To its credit, the EU reacted quickly to the Ukraine crisis of 2014 by allocating generous funding for macro-economic stabilization. Since then, the EU has mobilized 3.4 billion euros (over $4.2 billion) through three packages of macro-finance assistance (MFA) for Ukraine, of which 600 million euros are still on hold. This is the largest MFA the EU has ever provided to a non-EU country. An additional 2 billion euros in MFA was promised during the Eastern Partnership Summit in December 2017, which would increase the overall assistance framework to 15 billion euros (see table 1).
The EU’s MFA is supposed to be aligned with the IMF’s program, but the union has not been as firm as the IMF in enforcing conditionality. No disbursements from the IMF program to Ukraine have been approved since April 2017 because of unmet conditions. But as in 2016, MFA tranches were released in 2017 on the assumption that Ukraine would comply with conditions eventually. Some of the unresolved issues are the creation of an anticorruption court and the raising of gas prices. The EU’s and the IMF’s leverage has been somewhat reduced since Kiev’s macroeconomic fundamentals have stabilized and its ability to borrow from financial markets has been restored. Nonetheless, Western financial backing remains crucial to guarantee stability ahead of the election year.

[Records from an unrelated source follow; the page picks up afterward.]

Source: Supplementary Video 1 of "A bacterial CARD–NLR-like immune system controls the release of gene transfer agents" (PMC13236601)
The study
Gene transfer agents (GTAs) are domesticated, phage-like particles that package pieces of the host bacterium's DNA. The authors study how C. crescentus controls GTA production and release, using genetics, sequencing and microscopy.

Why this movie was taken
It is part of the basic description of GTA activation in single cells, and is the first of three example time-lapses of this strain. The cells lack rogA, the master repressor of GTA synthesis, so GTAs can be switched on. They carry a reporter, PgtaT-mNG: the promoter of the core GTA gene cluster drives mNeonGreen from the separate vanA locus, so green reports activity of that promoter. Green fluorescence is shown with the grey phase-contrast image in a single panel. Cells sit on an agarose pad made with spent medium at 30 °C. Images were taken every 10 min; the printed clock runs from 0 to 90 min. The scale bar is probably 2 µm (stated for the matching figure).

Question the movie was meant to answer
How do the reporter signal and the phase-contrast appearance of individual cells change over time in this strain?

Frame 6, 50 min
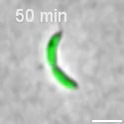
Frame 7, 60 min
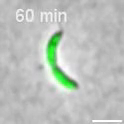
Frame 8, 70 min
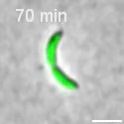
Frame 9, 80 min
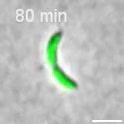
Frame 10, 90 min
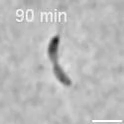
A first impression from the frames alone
The cell contracts before it empties, while keeping its whole reporter pool. Seen: after lengthening in every earlier interval, the cell shortens by about 4% and covers about 6% less area at 80 min. It darkens slightly and its reporter becomes more concentrated, with no clear loss of total signal. Inference: water or turgor is lost before large molecules can pass, which would fit small-solute leakage, loss of membrane energy or a change in wall tension upstream of the final breach. Reporter-positive cells without lypABC reportedly contract too and stay dense, so this may be a separate earlier step. The change is only a few pixels and some reporter pixels are at the display limit.

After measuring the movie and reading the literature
Doomed cells shorten before losing their contents
In all seven cells filmed, bacteria making gene transfer agents elongate and then shorten while still holding their fluorescent protein; the three lacking the lysis genes shorten abruptly and then stay dense for hours instead of emptying.

What cannot be settled first: no turgor, voltage, ATP or membrane signal was recorded, frames are 10 min apart, and no non-producing or unlit control was filmed. The cause below is therefore inferred.

Caulobacter cells that have switched on gene transfer agents keep elongating while their reporter brightens, then empty into ghosts. In Video 1 the cell is about 4% shorter at 80 than at 70 min, after seven intervals of growth. The length drop survives comparison with the frame before (about 2.6-2.9%), but most of the area drop does not, because the 70-min frame is slightly blurred and large. A stricter threshold shows no change in the half-cell it detects. Reporter total is flat within clipping; darkening is not established.

Video 1 alone would be weak. The other movies carry the case: all seven cells shorten while still green. Three ΔrogA cells do so by only 3-5%, and two of those are sensitive to threshold or focus. The fourth, in Video 3, loses 9% with no saturated pixels and a rising reporter, and is empty ten minutes later. Neighbours contract at different times in both two-cell fields, which argues against drying.

The three cells lacking LypABC are the most informative. Each loses 8-12% of its length in one interval, stops growing for good in the frames measured, and stays dark, with slowly fading reporter. So the contraction does not need LypABC. In Video 4 propidium iodide appears only about 440 minutes later; in Video 5 the figure shows faint dye signal much earlier, so long dye exclusion is clear in one cell only. Slow leakage of reporter afterwards is not excluded.

The likeliest reading is partial turgor or solute loss near physiological death: both poles move in and outline follows cytoplasm, as if a stretched wall relaxed. LypABC would then open the cell. That the small ΔrogA shortening is the mutants' step is probable, about 0.7, not shown.

The paper already reports pole contraction in both strains, without size or a two-step sequence in the passages read, and for ΔrogA it lists reporter loss first. The movies show shortening before that loss in four of four cells and more around it. Fig. 1e omits the 70-min frame. Fig. 3's image and the Supplementary Information were not opened.

Stepwise shrinkage with growth arrest is known in E. coli under LL-37 and ascribed to osmolyte loss. This is a new case of a known kind. What remains new is the order and size. Fast imaging with voltage and membrane labels beside non-producing cells would decide it.

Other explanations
1. Focus, threshold, green bleed or registration artefact: 0.02 for the 4 strong cells, 0.15-0.2 for V1, V2 and V3 top individually. For: 2-3 px, 0.5-threshold results above, focus drift in V3. Against: fixed 0.3, relative 0.4 and green-only outlines agree in direction; mutants lose 5-7.5 px with steady focus and halo.
2. Pad drying or osmotic shift: 0.02. Against: in 2 of 2 two-cell fields the neighbours contract at different times (V3 80 vs 90 min; V5 60 vs 100 min). No non-expressing neighbour to check.
3. In ΔrogA, early stage of the LypABC lesion caught mid-way: 0.2. For: 10-min sampling, smaller size than in mutants. Against: contraction also occurs in 3 of 3 cells without LypABC.
4. Wall remodelling without turgor loss: 0.15. For: only the outline is seen. Against: abruptness and both poles moving.
5. Plasmolysis inside an unchanged wall: 0.08. Against: phase outline and stalk junction move.
6. Tilt, bending or division at the constriction: 0.03. Against: unconstricted cells shorten too.
7. Phototoxic death instead of GTA action: 0.1-0.15. Not tested: no unlit or non-producing control.

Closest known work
PMC13236601 (source, opened): same cells; reports pole contraction with and without LypABC. Differs: gives mNG loss first in ΔrogA, no measurements.
PMC5509375 (LL-37 on E. coli, passages opened), nearest outside paper: growth halts, moderate shrinkage with outer-membrane permeabilization and additional shrinkage with inner-membrane permeabilization, 'presumably due to loss of osmolytes'. Differs: external peptide; dye entry within minutes.
PMC10865782 (lambda holin, passages opened): proton motive force lost ~19 s before lysis; no pre-lysis shortening of normal infections in passages read.
PMC3869158 (mechanosensitive-channel mutants, passages opened): some cells lose GFP but stay phase-dark, like V2 at 120 min; cause is hypo-osmotic shock.
PMC9632790 (Caulobacter GTA 2022, passages opened): lysis and PI staining; no contraction in passages read.
PMC3423380 (Rhodobacter GTA, word search only, no match).
Left as new: the measured order (shortening before reporter loss in ΔrogA) and size of the contraction, and its one-interval coincidence with permanent growth arrest in the mutants.

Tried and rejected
The 0.5 fixed threshold split V1 at its constriction and was not used for whole-cell length; its contrary results for V1, V2 and V3 top are reported above. The first relative-threshold script failed on a print error and was rerun. 'Darkens' in V1 rejected as too small; the V1 area drop kept only as partly secure because frame 8 is a high reference. Summed green in V1 is clipped, so V3 bottom was used. Ghost shortening (12-19% below peak) is not treated as exact because contrast falls. Searches on shrinkage, holins and CARD-NLR death gave nothing closer than LL-37.

The EU argues that there is a lack of absorption capacity for its funds. Peter Wagner, head of the Support Group for Ukraine (SGUA), said in an interview that “there are billions of funds which have been committed and signed up to, but which are not implemented for numerous, sometimes bureaucratic, reasons.” He also argued that “enormous private investment” is needed to turn Ukraine around. This raises the question of how, despiteKiev’s efforts, private investors can be persuaded to contribute big sums in the still-turbulent political and economic circumstances. Foreign investors were initially upbeat about the possibilities offered by land reform, but this is a politically sensitive issue and has been postponed.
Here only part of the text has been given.